» **Task description**
The answer must consist of every line from the data that holds the string "different".

» **Supplied material**
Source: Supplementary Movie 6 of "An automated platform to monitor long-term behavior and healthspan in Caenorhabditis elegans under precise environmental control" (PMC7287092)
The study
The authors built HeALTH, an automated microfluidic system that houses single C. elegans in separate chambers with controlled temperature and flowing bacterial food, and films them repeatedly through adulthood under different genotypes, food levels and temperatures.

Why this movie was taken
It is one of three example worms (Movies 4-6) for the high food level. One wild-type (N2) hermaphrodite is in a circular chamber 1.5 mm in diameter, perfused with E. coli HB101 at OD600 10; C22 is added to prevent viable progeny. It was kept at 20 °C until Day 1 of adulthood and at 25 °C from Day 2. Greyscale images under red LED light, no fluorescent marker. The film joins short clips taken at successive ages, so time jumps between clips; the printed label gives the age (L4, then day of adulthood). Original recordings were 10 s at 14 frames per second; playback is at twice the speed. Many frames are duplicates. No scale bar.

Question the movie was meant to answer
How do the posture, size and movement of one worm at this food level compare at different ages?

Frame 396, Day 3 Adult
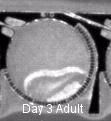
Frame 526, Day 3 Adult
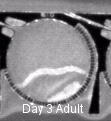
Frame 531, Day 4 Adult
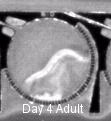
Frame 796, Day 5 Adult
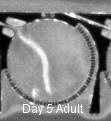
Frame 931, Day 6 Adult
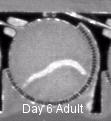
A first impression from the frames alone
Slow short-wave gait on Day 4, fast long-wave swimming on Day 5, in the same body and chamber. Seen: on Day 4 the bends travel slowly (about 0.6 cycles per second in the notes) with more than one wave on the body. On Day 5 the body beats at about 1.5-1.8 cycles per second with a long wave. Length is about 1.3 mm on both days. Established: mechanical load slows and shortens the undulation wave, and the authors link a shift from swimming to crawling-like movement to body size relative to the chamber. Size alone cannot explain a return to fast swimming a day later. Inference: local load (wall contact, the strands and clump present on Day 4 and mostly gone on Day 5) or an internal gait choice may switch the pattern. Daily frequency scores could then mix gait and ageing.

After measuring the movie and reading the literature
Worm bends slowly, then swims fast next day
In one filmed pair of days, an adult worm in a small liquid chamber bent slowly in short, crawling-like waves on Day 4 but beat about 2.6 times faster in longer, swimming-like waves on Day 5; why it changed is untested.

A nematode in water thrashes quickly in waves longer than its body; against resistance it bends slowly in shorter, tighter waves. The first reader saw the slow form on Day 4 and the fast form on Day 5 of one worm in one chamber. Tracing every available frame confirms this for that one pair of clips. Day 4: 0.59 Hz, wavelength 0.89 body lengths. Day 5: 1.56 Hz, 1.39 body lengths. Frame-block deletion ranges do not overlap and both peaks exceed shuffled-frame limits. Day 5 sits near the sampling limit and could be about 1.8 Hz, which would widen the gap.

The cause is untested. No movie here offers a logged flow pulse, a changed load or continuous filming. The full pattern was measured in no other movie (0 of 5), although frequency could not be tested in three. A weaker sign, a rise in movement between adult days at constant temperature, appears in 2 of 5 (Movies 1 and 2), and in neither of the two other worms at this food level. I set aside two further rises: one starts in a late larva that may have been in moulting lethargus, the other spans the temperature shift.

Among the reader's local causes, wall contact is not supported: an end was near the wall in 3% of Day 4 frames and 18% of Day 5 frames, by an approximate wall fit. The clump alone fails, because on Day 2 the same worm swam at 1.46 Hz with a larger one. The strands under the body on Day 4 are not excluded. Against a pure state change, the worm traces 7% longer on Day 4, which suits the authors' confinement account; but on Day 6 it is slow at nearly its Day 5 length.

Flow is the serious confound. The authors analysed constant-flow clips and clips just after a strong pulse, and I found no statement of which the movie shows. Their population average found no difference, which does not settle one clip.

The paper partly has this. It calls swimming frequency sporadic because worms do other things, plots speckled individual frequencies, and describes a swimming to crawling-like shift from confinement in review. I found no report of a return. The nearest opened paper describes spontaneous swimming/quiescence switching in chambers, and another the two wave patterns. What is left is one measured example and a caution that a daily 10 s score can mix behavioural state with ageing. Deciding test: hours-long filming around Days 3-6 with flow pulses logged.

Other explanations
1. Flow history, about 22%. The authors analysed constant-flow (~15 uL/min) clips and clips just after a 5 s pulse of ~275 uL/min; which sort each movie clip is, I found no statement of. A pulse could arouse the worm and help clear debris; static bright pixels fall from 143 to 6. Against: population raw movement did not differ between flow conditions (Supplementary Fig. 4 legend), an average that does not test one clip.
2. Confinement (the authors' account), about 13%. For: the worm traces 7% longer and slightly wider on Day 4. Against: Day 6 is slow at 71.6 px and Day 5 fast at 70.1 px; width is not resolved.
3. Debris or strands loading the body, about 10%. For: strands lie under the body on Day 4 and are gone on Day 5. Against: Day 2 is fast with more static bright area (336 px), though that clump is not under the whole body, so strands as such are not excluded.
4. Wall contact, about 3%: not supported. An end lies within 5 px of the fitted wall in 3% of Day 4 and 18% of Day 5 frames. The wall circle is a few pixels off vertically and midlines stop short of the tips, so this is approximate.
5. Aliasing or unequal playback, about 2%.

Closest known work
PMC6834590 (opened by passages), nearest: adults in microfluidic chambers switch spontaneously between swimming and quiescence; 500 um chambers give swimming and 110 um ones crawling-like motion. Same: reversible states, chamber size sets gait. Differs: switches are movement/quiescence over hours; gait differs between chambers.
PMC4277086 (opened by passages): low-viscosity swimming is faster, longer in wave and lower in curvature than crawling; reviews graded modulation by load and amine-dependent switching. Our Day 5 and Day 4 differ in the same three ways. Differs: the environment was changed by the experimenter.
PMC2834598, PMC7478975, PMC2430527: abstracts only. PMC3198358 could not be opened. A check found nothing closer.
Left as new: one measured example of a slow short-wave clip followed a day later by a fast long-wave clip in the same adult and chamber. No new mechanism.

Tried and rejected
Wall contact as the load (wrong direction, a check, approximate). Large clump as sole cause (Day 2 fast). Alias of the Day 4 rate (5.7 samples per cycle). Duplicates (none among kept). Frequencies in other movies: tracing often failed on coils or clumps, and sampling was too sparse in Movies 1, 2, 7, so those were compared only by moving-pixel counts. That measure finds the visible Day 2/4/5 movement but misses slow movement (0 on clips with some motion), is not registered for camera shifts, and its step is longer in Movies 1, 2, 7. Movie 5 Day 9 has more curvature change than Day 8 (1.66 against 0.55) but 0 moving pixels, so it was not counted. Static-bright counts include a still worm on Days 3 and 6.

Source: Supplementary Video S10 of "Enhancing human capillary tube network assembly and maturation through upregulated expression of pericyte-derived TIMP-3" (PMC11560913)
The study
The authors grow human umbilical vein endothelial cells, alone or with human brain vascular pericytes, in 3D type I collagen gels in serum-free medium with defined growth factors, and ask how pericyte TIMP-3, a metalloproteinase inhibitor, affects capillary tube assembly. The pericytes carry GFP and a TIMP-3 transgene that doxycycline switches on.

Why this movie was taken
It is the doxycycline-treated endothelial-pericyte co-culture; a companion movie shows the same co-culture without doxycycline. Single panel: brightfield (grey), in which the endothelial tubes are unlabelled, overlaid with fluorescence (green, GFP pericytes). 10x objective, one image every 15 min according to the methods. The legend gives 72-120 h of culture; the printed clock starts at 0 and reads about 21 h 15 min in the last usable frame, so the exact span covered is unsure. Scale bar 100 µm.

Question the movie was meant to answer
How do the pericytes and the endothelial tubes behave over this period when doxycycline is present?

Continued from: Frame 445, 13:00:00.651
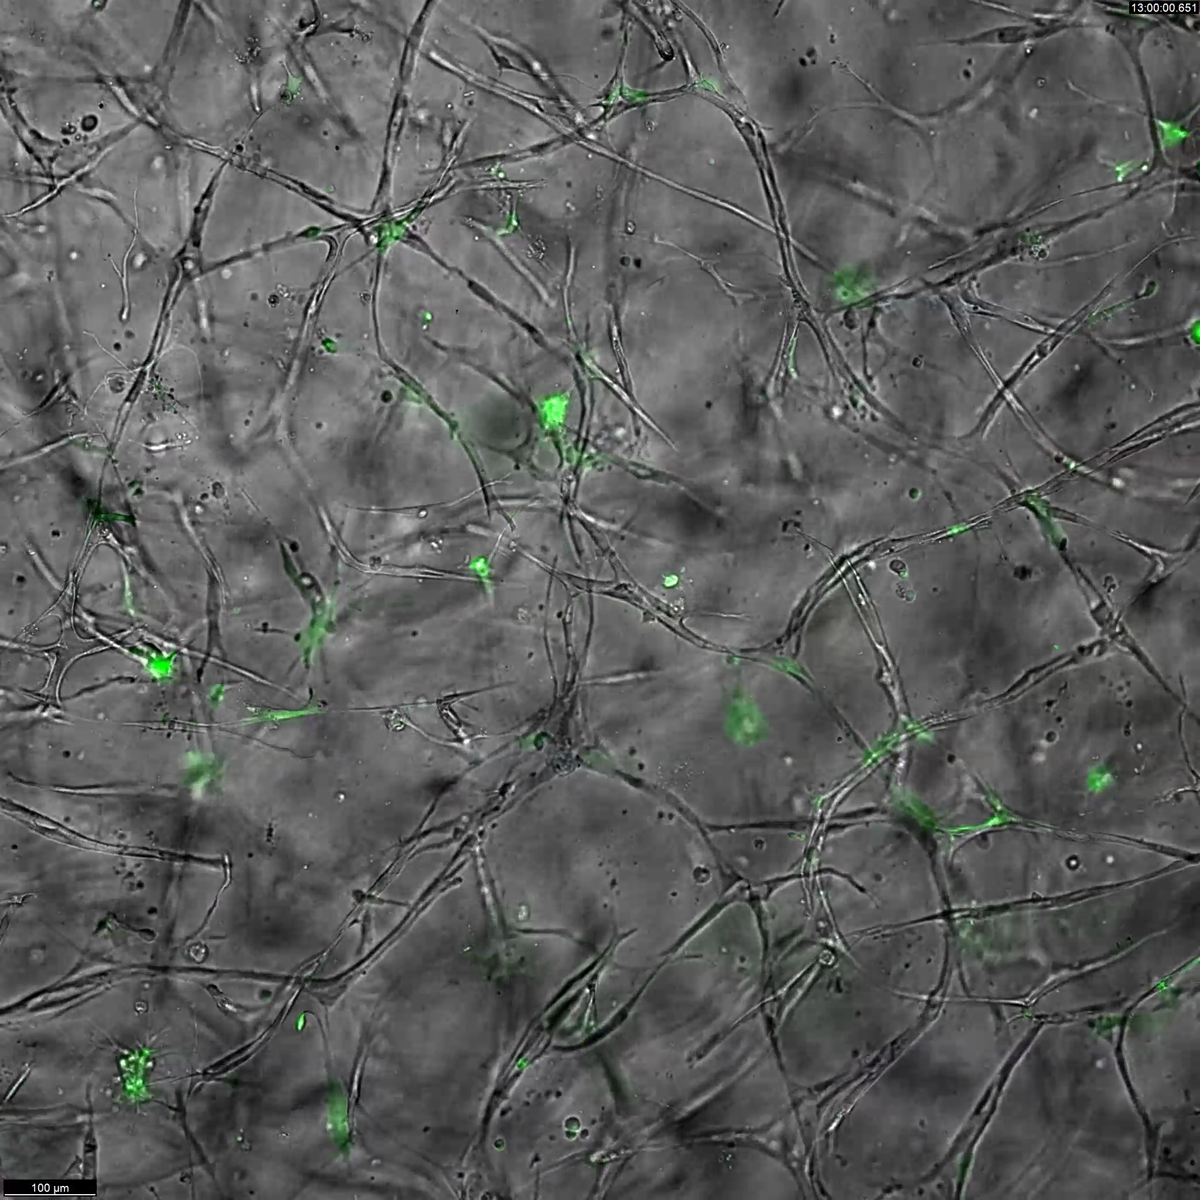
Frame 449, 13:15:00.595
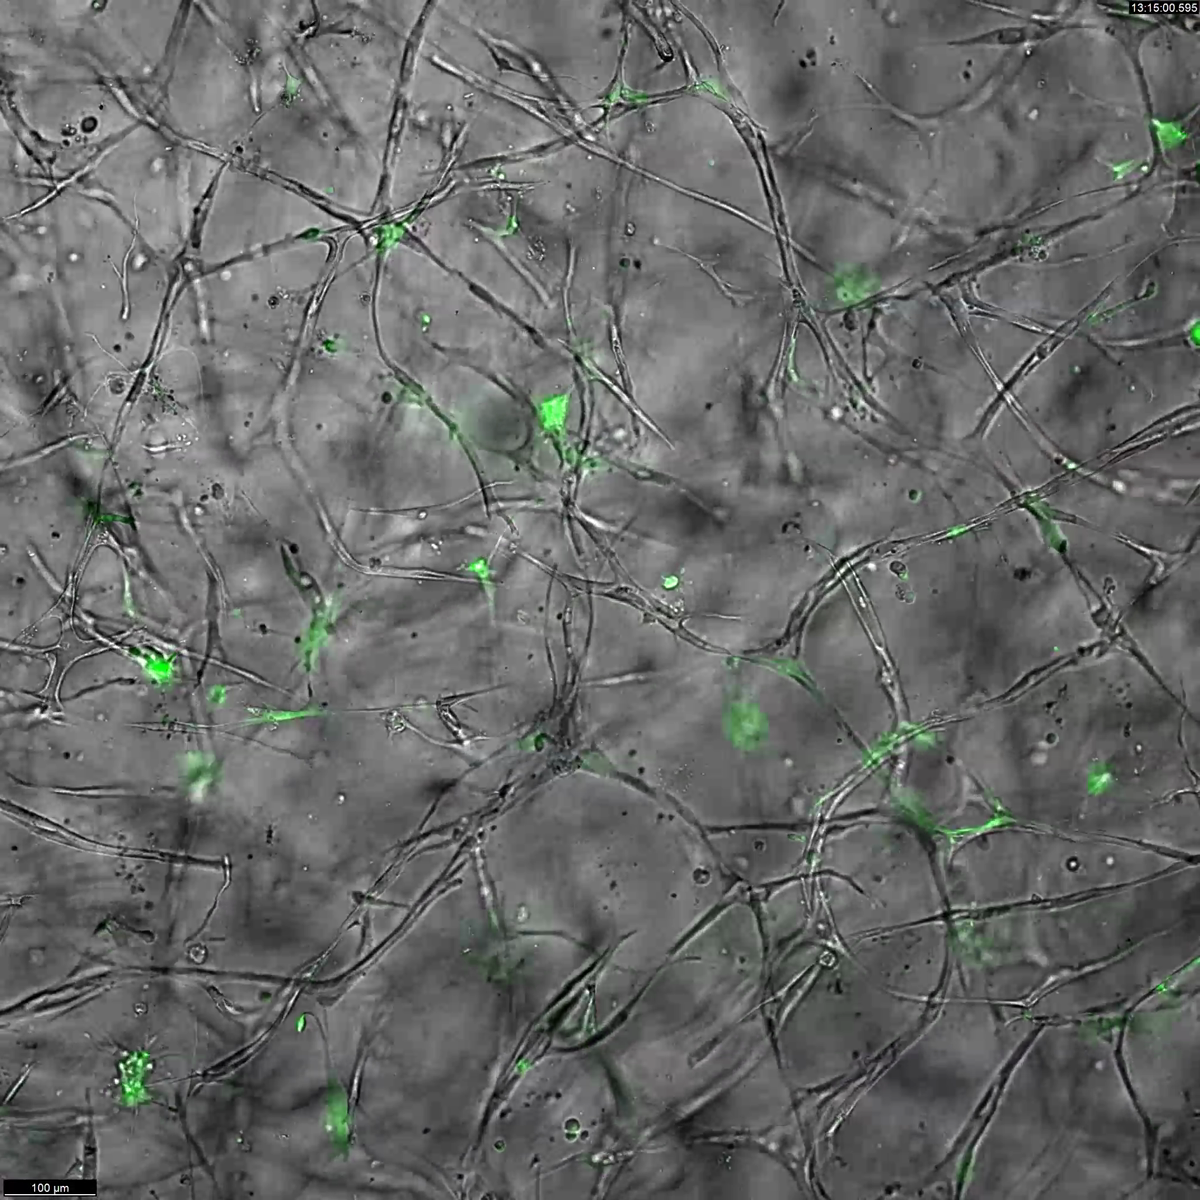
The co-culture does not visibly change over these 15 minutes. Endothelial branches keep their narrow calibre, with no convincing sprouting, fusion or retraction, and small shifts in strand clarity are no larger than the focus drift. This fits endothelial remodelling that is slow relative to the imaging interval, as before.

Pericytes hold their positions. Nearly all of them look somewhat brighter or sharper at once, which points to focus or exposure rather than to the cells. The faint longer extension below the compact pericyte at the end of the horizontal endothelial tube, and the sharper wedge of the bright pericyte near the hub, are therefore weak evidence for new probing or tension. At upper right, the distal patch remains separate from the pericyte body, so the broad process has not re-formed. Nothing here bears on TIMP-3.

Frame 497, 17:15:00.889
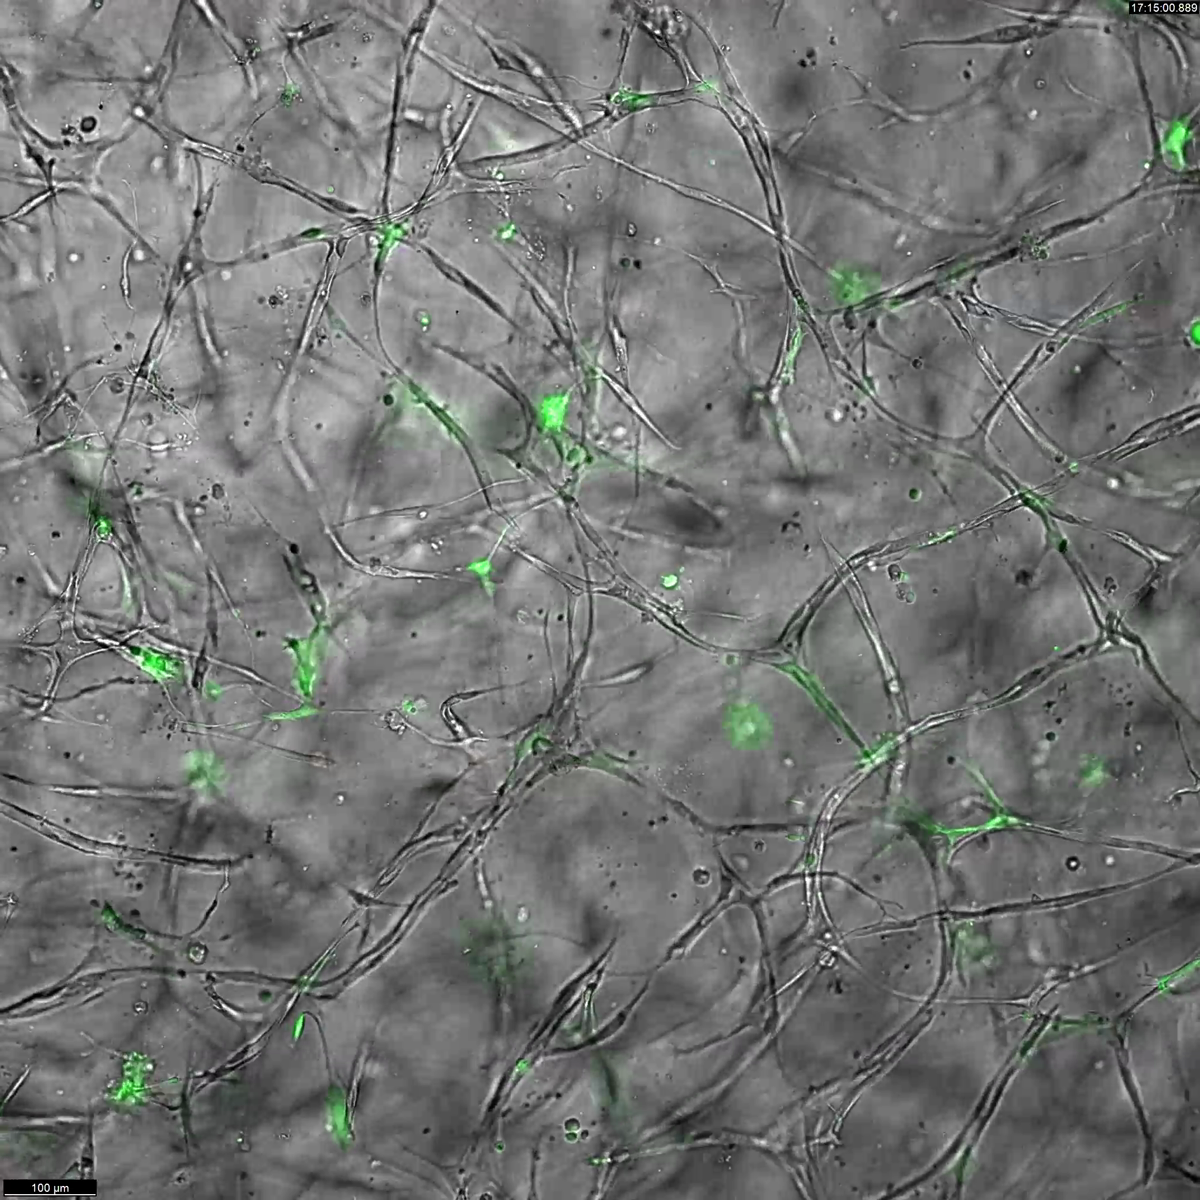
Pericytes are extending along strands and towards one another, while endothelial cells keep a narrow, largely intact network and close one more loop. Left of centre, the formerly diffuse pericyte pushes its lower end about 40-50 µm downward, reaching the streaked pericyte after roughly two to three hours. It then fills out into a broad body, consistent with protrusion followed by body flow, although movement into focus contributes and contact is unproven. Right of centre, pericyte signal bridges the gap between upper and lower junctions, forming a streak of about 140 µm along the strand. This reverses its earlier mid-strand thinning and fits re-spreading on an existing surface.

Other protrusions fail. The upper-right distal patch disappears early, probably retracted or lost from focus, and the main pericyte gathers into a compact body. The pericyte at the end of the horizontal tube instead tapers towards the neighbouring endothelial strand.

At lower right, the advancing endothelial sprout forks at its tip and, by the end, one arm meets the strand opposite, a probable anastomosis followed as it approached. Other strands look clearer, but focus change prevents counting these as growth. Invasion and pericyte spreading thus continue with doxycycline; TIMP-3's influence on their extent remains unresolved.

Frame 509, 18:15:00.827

» **Task response**
The authors built HeALTH, an automated microfluidic system that houses single C. elegans in separate chambers with controlled temperature and flowing bacterial food, and films them repeatedly through adulthood under different genotypes, food levels and temperatures.
How do the posture, size and movement of one worm at this food level compare at different ages?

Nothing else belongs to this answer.